**Records contained in a dataset:**
##########

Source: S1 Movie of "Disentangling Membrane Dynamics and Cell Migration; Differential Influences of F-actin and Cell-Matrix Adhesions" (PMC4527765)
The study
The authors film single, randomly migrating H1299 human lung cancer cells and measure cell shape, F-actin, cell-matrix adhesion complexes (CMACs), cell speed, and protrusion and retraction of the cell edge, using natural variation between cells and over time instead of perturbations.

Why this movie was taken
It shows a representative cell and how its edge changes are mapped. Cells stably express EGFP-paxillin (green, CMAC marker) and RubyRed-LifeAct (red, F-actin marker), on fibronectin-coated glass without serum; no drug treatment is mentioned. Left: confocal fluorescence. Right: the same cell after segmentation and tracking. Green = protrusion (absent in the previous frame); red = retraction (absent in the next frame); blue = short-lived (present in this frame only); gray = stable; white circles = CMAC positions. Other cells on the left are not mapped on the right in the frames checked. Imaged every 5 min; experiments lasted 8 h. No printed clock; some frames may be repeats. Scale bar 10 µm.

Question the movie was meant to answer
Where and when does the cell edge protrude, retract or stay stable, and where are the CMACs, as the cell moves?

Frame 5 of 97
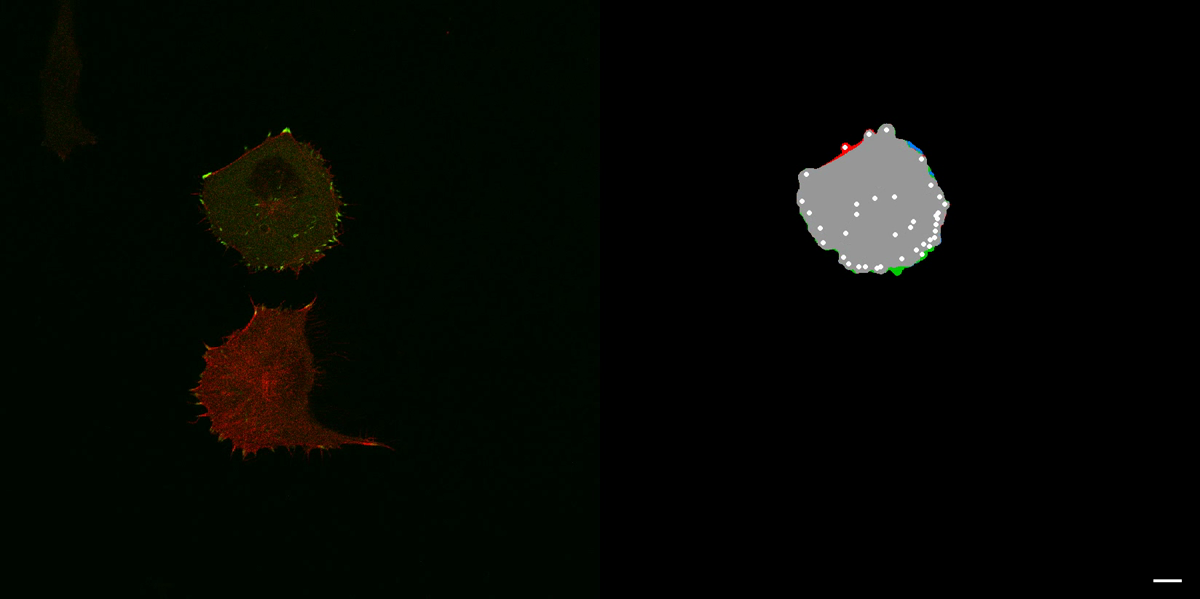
A migrating H1299 cell moves by coupling actin to adhesion. Actin polymerisation pushes the membrane outward, while CMACs, marked here by paxillin, link the actin network through integrins to fibronectin. Myosin contraction then pulls on these anchors, and the rear advances when they yield or disassemble. With no drug or imposed gradient, the experiment asks how one cell's spontaneous edge movements are distributed around its perimeter, and how they relate to its CMACs.

The mapped cell is well spread, about 50 µm across, and only weakly polarised. Its likely rear is the smooth, nearly straight margin beside the nucleus, the dark area that excludes both markers. LifeAct lines this margin, which spans two bright paxillin-rich corner adhesions, an arrangement suggesting a contractile actin cable under tension. Membrane is withdrawing there, taking in one CMAC site. On the opposite side, facing the neighbouring cell, small protrusions extend close to a dense row of peripheral CMACs, where new lamella probably gains traction. Short-lived patches on one flank show membrane that extended but was not kept.

Most of the footprint is stable, so the cell is remodelling its rim rather than translocating quickly. One interval cannot establish a lasting direction. The neighbour, richer in LifeAct signal, has a spiky edge and a long tail.

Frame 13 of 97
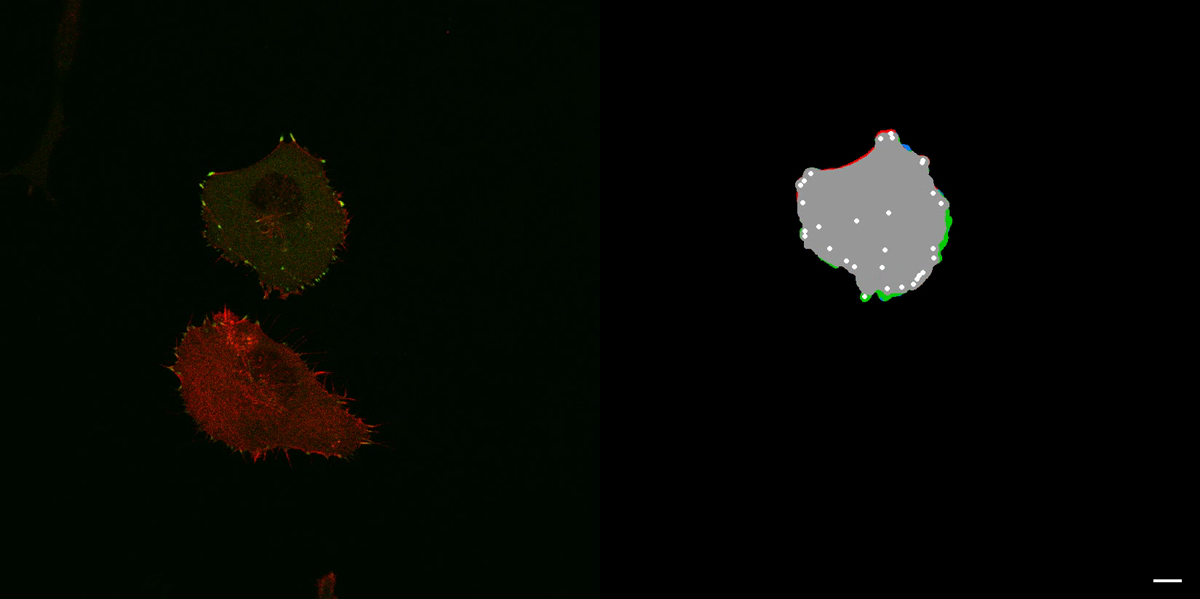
The polarity suggested earlier has held for about 40 minutes: the cell withdraws at the margin beside its nucleus while the opposite side advances in bursts. The rear corners have moved little and keep their paxillin-rich CMACs, but the LifeAct-lined edge between them has bowed inward. An actin cable pulled between two fixed anchors would do this, so these adhesions probably hold against contraction while unanchored membrane yields.

The front has gained roughly 9 µm. It protruded strongly at first, paused with a small local retraction, then resumed at a neighbouring spot, and the latest growth also includes one flank. Protrusion outpaces retraction, so the spread area has grown by about 12%. CMACs appear within or just behind the new lamella, consistent with fresh adhesions securing membrane pushed out by actin. The dense row on the flank has thinned, suggesting turnover.

The adjacent cell turned its tail into a protrusion: about 10 minutes ago the anchored tip swelled into a LifeAct-rich lobe, and the bay between lobe and body then filled, so the tail vanished without its tip being pulled in. Actin assembly can thus restart at a former rear. This cell now also faces the mapped cell with a LifeAct-rich edge, across a narrowed gap.

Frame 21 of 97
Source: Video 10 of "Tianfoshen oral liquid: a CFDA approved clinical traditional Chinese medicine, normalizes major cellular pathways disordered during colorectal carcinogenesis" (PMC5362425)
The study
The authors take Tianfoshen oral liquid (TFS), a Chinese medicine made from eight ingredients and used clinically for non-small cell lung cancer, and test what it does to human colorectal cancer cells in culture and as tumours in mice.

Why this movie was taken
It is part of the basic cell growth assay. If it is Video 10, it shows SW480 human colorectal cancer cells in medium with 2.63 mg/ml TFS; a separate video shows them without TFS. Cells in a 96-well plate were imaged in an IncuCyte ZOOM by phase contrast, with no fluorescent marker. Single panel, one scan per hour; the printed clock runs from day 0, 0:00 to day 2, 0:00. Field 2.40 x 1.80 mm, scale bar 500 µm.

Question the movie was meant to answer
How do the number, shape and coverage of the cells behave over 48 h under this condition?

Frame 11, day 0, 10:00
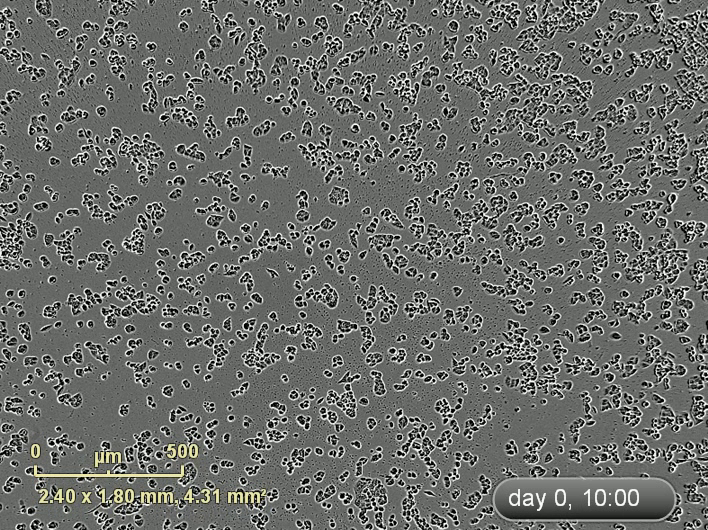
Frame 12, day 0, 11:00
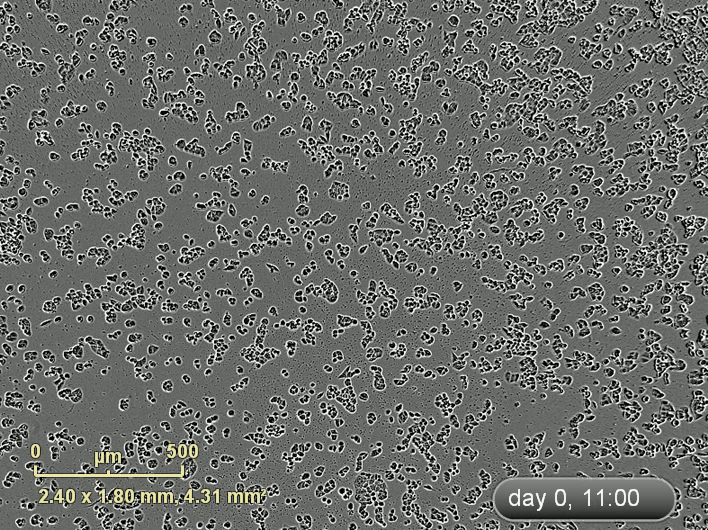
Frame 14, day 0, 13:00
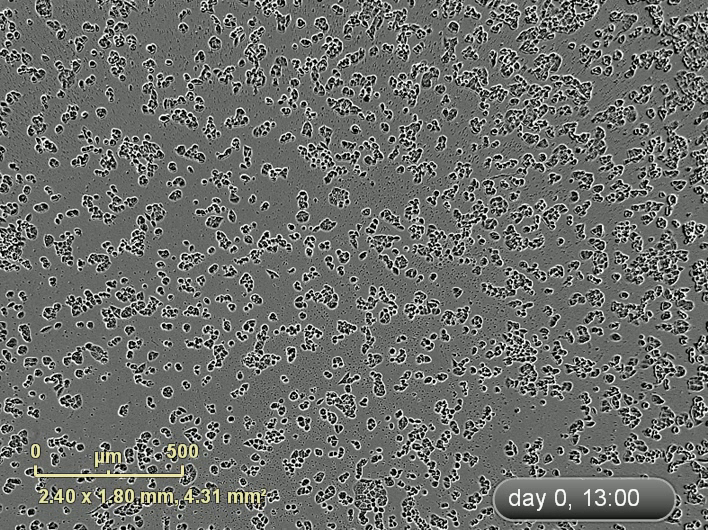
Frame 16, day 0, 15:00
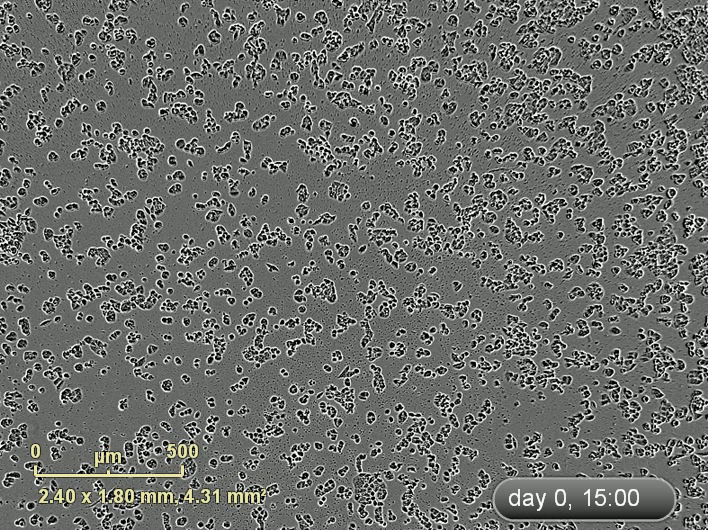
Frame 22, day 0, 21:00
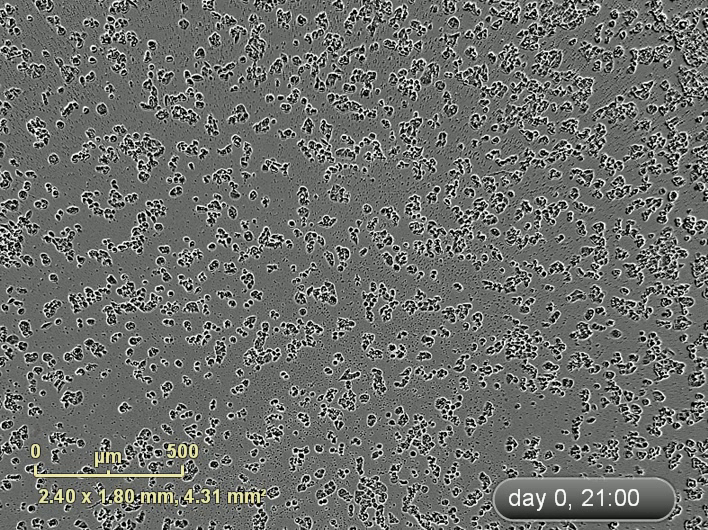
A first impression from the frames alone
One small body keeps widening for two days while nearly everything else shrinks. Seen: the pair shows four lobes at 7-8 h, merges into a smooth round outline by 9 h, then widens from about 30 to 50 µm between 18 and 48 h and touches a neighbour, with several dark patches inside. Inference: it may be a small clone that escapes the growth block, a multinucleate or polyploid giant cell after failed cytokinesis, or cell fusion. Any of these would be a minority response hidden by population cover.

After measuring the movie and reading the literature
Small cell cluster keeps widening despite the drug
In one well of colon cancer cells under a herbal medicine, a pair of cells became a smooth round cluster that nearly doubled in area over about 40 hours while most tracked neighbours stayed the same or shrank slightly, but the film cannot tell whether its cells divided, enlarged or swelled.

The widening body is real, but its cause cannot be decided: no nucleus, border, viability or washout information exists, and my one test of cell number failed.

Seen: a two-lobed pair shows a bright split at 4 h, four lobes at 7-8 h and a smooth round outline by 9 h. Its diameter then rises steadily from 37 to 51 µm, nearly doubling its area, with the side facing the touching neighbour excluded. A separate segmentation gives x1.42 by 30-36 h, before contact. Stage jitter was corrected.

The contrast with its neighbours was overstated. At 30-36 h, 34 isolated bodies had a median size ratio of 1.03; 8 had lost over a fifth and 5 had gained over 30%. Only 2 of those 5 are round clusters that stay intact. By the end, 20 bodies still tracked had median 0.92, with 6 of 20 clearly smaller. Three more clusters outside the tracked set widened by eye. Tracking favours isolated bodies in the sparse left part, so these counts do not describe the whole well.

In untreated SW480, 6 of 6 size-matched bodies widened faster than this one over the same early window. Among three other treated movies, one DLD-1 body and one HT-29 body widened in a similar way, the former turning ragged; LS174T bodies viewed were irregular. Such widening is therefore neither unique nor special to this well.

The early part fits two cells dividing and packing into a small cluster. After that, slow growth by division (42%) and enlargement without division (38%) are close to equal. The number of dark internal patches rises with area, but phase-randomised texture gives the same patch density as real cells (4.24 against 4.07 per 1000 µm2), so it says nothing about cell number. Cells arrested in G1 can keep enlarging, and the paper reports G0/G1 arrest in HT-29. Swelling before death remains possible, since one widening cluster later broke up and the mixture contains toad venom. A single giant cell has no positive support.

The dose is just under the paper's 48 h IC50 for SW480, so uneven slowing is expected. Figures 1, 5 and 6 and the supplement show population inhibition and HT-29 assays, and nothing on single clusters. Slow or undivided survivors hidden by bulk measures are already described. This is an ordinary example; nuclear and viability labels with washout would separate the readings.

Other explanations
1. Arrested cells in the cluster enlarging or flattening without dividing, about 38%. For: TFS raised G0/G1 in HT-29; cells arrested by CDK4/6 inhibitors keep growing in size (PMC10912267); no later division resolved. Against: most neighbours (26 of 34 within or below x1.2 or so by the ranked list) do not widen much; the cell-cycle data are HT-29, not SW480.
2. Slow swelling or blebbing of a dying cluster, about 14%. For: (276,51) widened then broke up; similar bodies acquire bright round spots; the mixture contains toad venom and bufalin inhibits the sodium pump (abstract). Against: steady widening, outline still smooth at 48 h. A keyword look for cell volume in PMC13565899 found nothing.
3. One multinucleate giant cell by failed cytokinesis or fusion, about 4%. For: lobe borders fade at 9 h. Against: never one cell on film; packing of a cluster looks the same; no nuclei visible.
4. Artefact or neighbour entering the outline, about 2%. Most widening precedes contact and excludes that side.

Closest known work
Nearest: PMC7055924 (opened), time-lapse of drug-treated melanoma cells in which some die, some survive undivided and some divide slowly, hidden by bulk measures. What is left as new here is only an unlabelled example in a TFS-treated colorectal well.
PMC10912267 (opened): arrested cells keep growing in size; different drug and lines, volume measured.
PMC11379671 (opened): SW480 holds cobblestone, spindle and compact-sphere subpopulations without any drug.
PMC13565899 (abstract and keyword look only). Abstracts only: PMC5862615 (bufalin, mitotic arrest), PMC9581214 and PMC11269155 (giant cancer cells), PMC6470413 (TFS in lung cancer patients).

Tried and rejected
Dark-patch count as a cell count: rejected by the phase-randomised null; my earlier support from patch density is withdrawn. 'Unique body' rejected. 'Nearly everything shrinks' rejected at 30-36 h, and only mild at the end. 'No similar body in other treated movies' rejected after viewing ten more bodies. Plain thresholded area at the end rejected because the neighbour and speckle merge. LS174T area gains not counted as repeats, because the viewed bodies were ragged or irregular.

##########

**What to do:**
Every line above that holds the string "Tianfoshen" should be returned.

**Answer below:**
Source: Video 10 of "Tianfoshen oral liquid: a CFDA approved clinical traditional Chinese medicine, normalizes major cellular pathways disordered during colorectal carcinogenesis" (PMC5362425)
The authors take Tianfoshen oral liquid (TFS), a Chinese medicine made from eight ingredients and used clinically for non-small cell lung cancer, and test what it does to human colorectal cancer cells in culture and as tumours in mice.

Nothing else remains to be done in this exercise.